In short, I'd put the blame here on a ridiculously optimistic configure
check.
regards, tom lane
--
Sent via pgsql-hackers mailing list (pgsql-hackers@postgresql.org)
To make changes to your subscription:
http://www.postgresql.org/mailpref/pgsql-hackers
Hi,
On 2016-12-30 00:44:33 -0500, Tom Lane wrote:
*** /usr/home/tgl/pgsql/src/test/regress/expected/lock.out Thu Dec 29 19:37:50 2016 --- /usr/home/tgl/pgsql/src/test/regress/results/lock.out Fri Dec 30 00:31:01 2016 *************** *** 63,70 **** -- atomic ops tests RESET search_path; SELECT test_atomic_ops(); ! test_atomic_ops ! ----------------- ! t ! (1 row) ! --- 63,66 ---- -- atomic ops tests RESET search_path; SELECT test_atomic_ops(); ! ERROR: flag: set spuriously #2======================================================================
Hm, not good.
After some digging I found out that the atomics code appears to believe
that the PPC platform has byte-wide atomics, which of course is nonsense.
That causes it to define pg_atomic_flag with the "char" variant, and
what we end up with is word-wide operations (lwarx and friends) operating
on a byte-wide struct. Failure is not exactly astonishing; what's
surprising is that we don't get stack-clobber core dumps or such.
Undef'ing HAVE_GCC__SYNC_CHAR_TAS makes it work.Perhaps it could be argued that there's a FreeBSD compiler bug here,
but what I'm wondering is why configure believes that this:[char lock = 0;
__sync_lock_test_and_set(&lock, 1);
__sync_lock_release(&lock);])],is going to draw a hard error on platforms without byte-wide atomics.

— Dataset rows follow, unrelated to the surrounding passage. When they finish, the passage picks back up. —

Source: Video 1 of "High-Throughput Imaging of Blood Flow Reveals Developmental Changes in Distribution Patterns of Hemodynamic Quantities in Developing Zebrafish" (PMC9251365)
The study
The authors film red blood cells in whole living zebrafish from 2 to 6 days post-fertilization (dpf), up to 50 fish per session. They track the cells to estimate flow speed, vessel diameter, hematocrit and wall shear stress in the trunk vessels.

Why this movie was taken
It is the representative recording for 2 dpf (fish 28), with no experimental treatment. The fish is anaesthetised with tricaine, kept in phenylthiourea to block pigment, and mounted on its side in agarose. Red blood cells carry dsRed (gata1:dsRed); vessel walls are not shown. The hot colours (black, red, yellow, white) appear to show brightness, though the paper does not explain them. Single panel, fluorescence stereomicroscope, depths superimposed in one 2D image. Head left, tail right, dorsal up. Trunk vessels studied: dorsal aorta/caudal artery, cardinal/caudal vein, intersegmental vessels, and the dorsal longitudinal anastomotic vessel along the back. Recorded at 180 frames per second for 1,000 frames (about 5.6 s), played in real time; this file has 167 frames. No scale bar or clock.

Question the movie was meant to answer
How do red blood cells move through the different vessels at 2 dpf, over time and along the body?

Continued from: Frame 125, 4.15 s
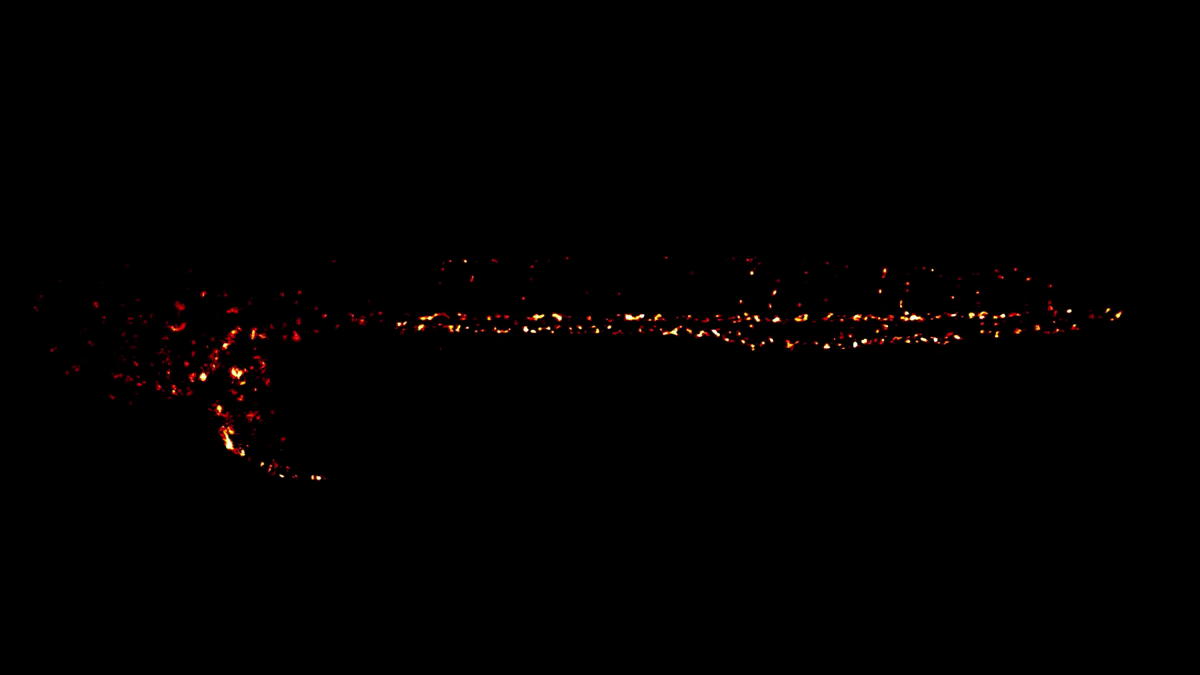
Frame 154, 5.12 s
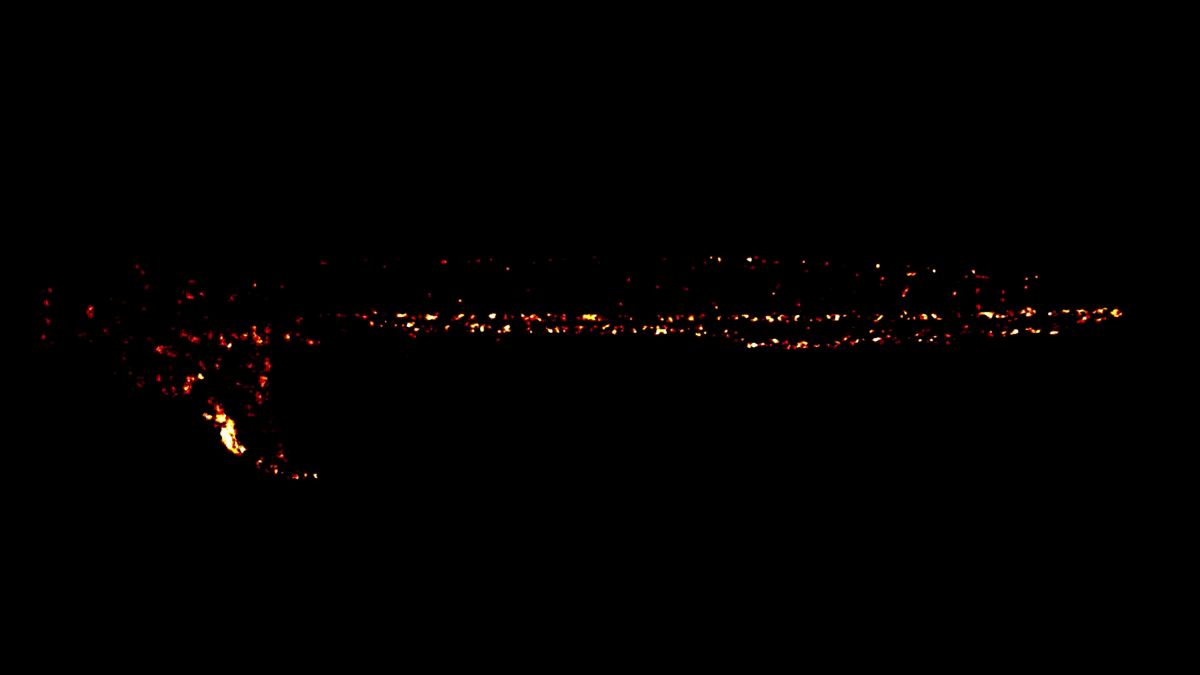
The heart keeps its steady rhythm of about three beats per second: the ventricle is full again at 4.95-4.98 s, roughly three beats after 4.01 s. This beat suggests that atrial contraction starts at the venous end. By 4.88 s a gap has opened between the inlet and the compact atrial mass, before a distinct ventricular crescent appears at 4.91 s. That order fits contraction starting at the inflow region, as filmed in zebrafish embryos [PMC3473062], though electrical activity is not visible here. Cells held at the inlet close the gap by 4.98-5.02 s, so atrial refilling overlaps ventricular ejection. The ventricle is nearly empty by 5.08-5.12 s, when the atrium already holds a dense new load.

The aorta and vein remain similarly populated but move differently. Anterior aortic cells creep until about 4.98 s, then surge roughly eight- to tenfold at 5.03-5.10 s, with a smaller surge down the tail; venous cells keep moving headward throughout. Cells in one caudal intersegmental vessel barely move from 4.88 to 5.02 s, but this is the slow phase of the aorta too, so it does not show that the pulse misses these branches.

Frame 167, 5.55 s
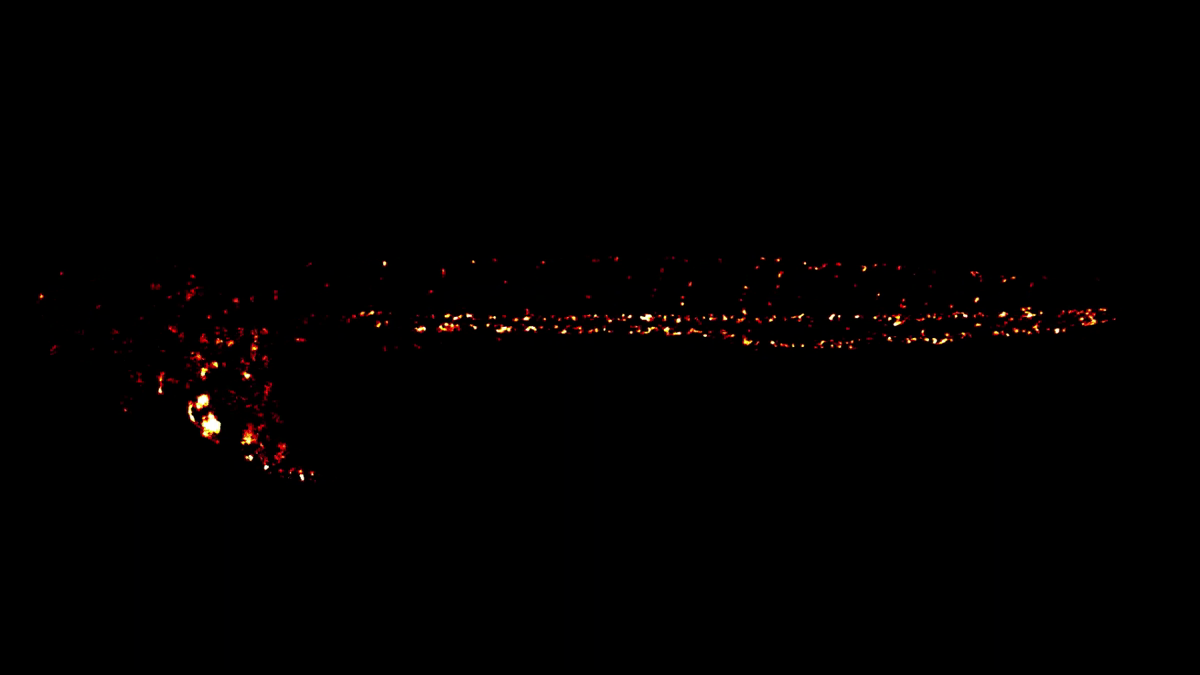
The heart completes another beat and is well into the next atrial contraction as the recording ends. The atrial mass grows headward by 5.18 s, and most of it occupies the ventricular crescent by 5.25 s, the heaviest red-cell load seen, about 20% above a typical beat. Ejection is advanced by 5.35 s, and at 5.42 s red cells line an arc beyond the heart, probably the outflow tract and aortic arches, while the atrium refills. By 5.55 s a thin ventricular crescent again lies ahead of a compact atrial mass, and cells gather at the inlet. Counted from 1.10-1.14 s, about 13 beats average roughly 0.32 s, without visible slowing.

The aorta surges once more at 5.37-5.43 s, while venous cells move steadily headward. A file of cells in the most crowded caudal intersegmental vessel persists from 5.18 to about 5.35 s, then thins; this vessel has been well filled for most of the movie, with cells moving both ways, so it is probably a well-fed arterial-venous pair seen side-on. Over the whole movie, pulsation is strongest in the heart and anterior aorta, weaker in the caudal artery, visible as speed changes in many branches, and gentlest in the vein near the heart.

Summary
At 2 dpf, the zebrafish heart drives dsRed-labelled red cells through a closed circuit: down the aorta and caudal artery, around near the tail tip, and back through the veins. Red cells collect in the presumed atrium (0.00, 1.27 s), cross into the ventricle (0.10-0.13 s; 2.04-2.07 s) and leave through the outflow region (0.20-0.30 s) while the atrium refills. At 5.55 s the next transfer is underway. The beat is even: 17 ventricular fillings give 0.32 s per beat (about 187 per minute), with no slowing. Transfer takes about a quarter of the beat and ejection about a third. Chamber identities are inferred, since walls are unlabelled.

Aortic cells creep before each ejection and then surge tailward, never stopping or reversing between frames. Venous cells move headward throughout. Many intersegmental cells speed up about two- to fourfold after ejection. Aorta and vein stay similarly populated, which shows no build-up of red cells but does not measure output.

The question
The movie answers this well for speed. Speeds are in somite lengths, judged from intersegmental vessel spacing, since there is no scale bar.

Over time, anterior aortic flow swings from about 3 somite lengths per second just before ejection to roughly 25 or more at its peak; the peak is approximate because cells then move far between frames. The vein near the heart moves at about 7-9 per second with little pulsation.

Along the body, the slow-phase aortic speed is the same, but the peak falls toward the tail to less than half its anterior value. The surge also starts about 0.03 s later in the tail, close to the time resolution. Damping by compliant vessels and blood leaving through branches could both contribute. Venous flow pulses most near the tail, changing about twofold, and is smoothest near the heart, as if the pulse crosses the tail and fades on its way back.

Branches are sparse, and many share the pulse with smaller swings. Diameter and wall shear stress cannot be judged here.

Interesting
First, the heart beats evenly, but its red-cell load varies. The beat at 2.41 s carries about 30% less dsRed signal than usual and that at 5.28 s about 20% more, while aortic speed is not clearly reduced after the light beat. Uneven delivery of red cells is more likely than a weak stroke. Confidence is moderate, because display saturation hides part of the signal. Whole-chamber dsRed could be compared with ventricular volume in a myl7 reporter fish.

Second, intersegmental vessels already divide by direction. Of 24 positions, about 12 carry cells mainly ventrally, 10 mainly dorsally, and 2 both ways, probably left-right pairs superimposed. In places cells climb one vessel, run along the dorsal vessel and descend another. This fits the near-equal artery-vein balance known for the trunk [PMC6737902]. Confidence in direction is high, in identity moderate; an arterial reporter such as flt1 would test it.

Third, cells repeatedly crowd the venous inlet as the atrium empties (1.07, 2.07, 4.88 s), suggesting that atrial contraction briefly stops inflow. Confidence in the crowding is high, in its cause moderate; slight reflux is an alternative, and a few cells do slip back toward the venous end after transfer. Fast light-sheet imaging of heart wall and red cells would separate these.

My sense of C semantics is that the best you could hope for is a
warning
Well, in theory these aren't actual functions but intrinsics with
special behaviour ("by being overloaded so that they work on multiple
types."). The compiler is supposed to warn and link to an external
function if a certain operation is not available:
Not all operations are supported by all target processors. If a
particular operation cannot be implemented on the target processor, a
warning is generated and a call to an external function is
generated. The external function carries the same name as the built-in
version, with an additional suffix ‘_n’ where n is the size of the data
type.
So that assumption made in that configure test doesn't seem that
unreasonable. What assembler do byte-wide atomics generate on that
platform? Which compiler/version is this?
Regards,
Andres
--
Sent via pgsql-hackers mailing list (pgsql-hackers@postgresql.org)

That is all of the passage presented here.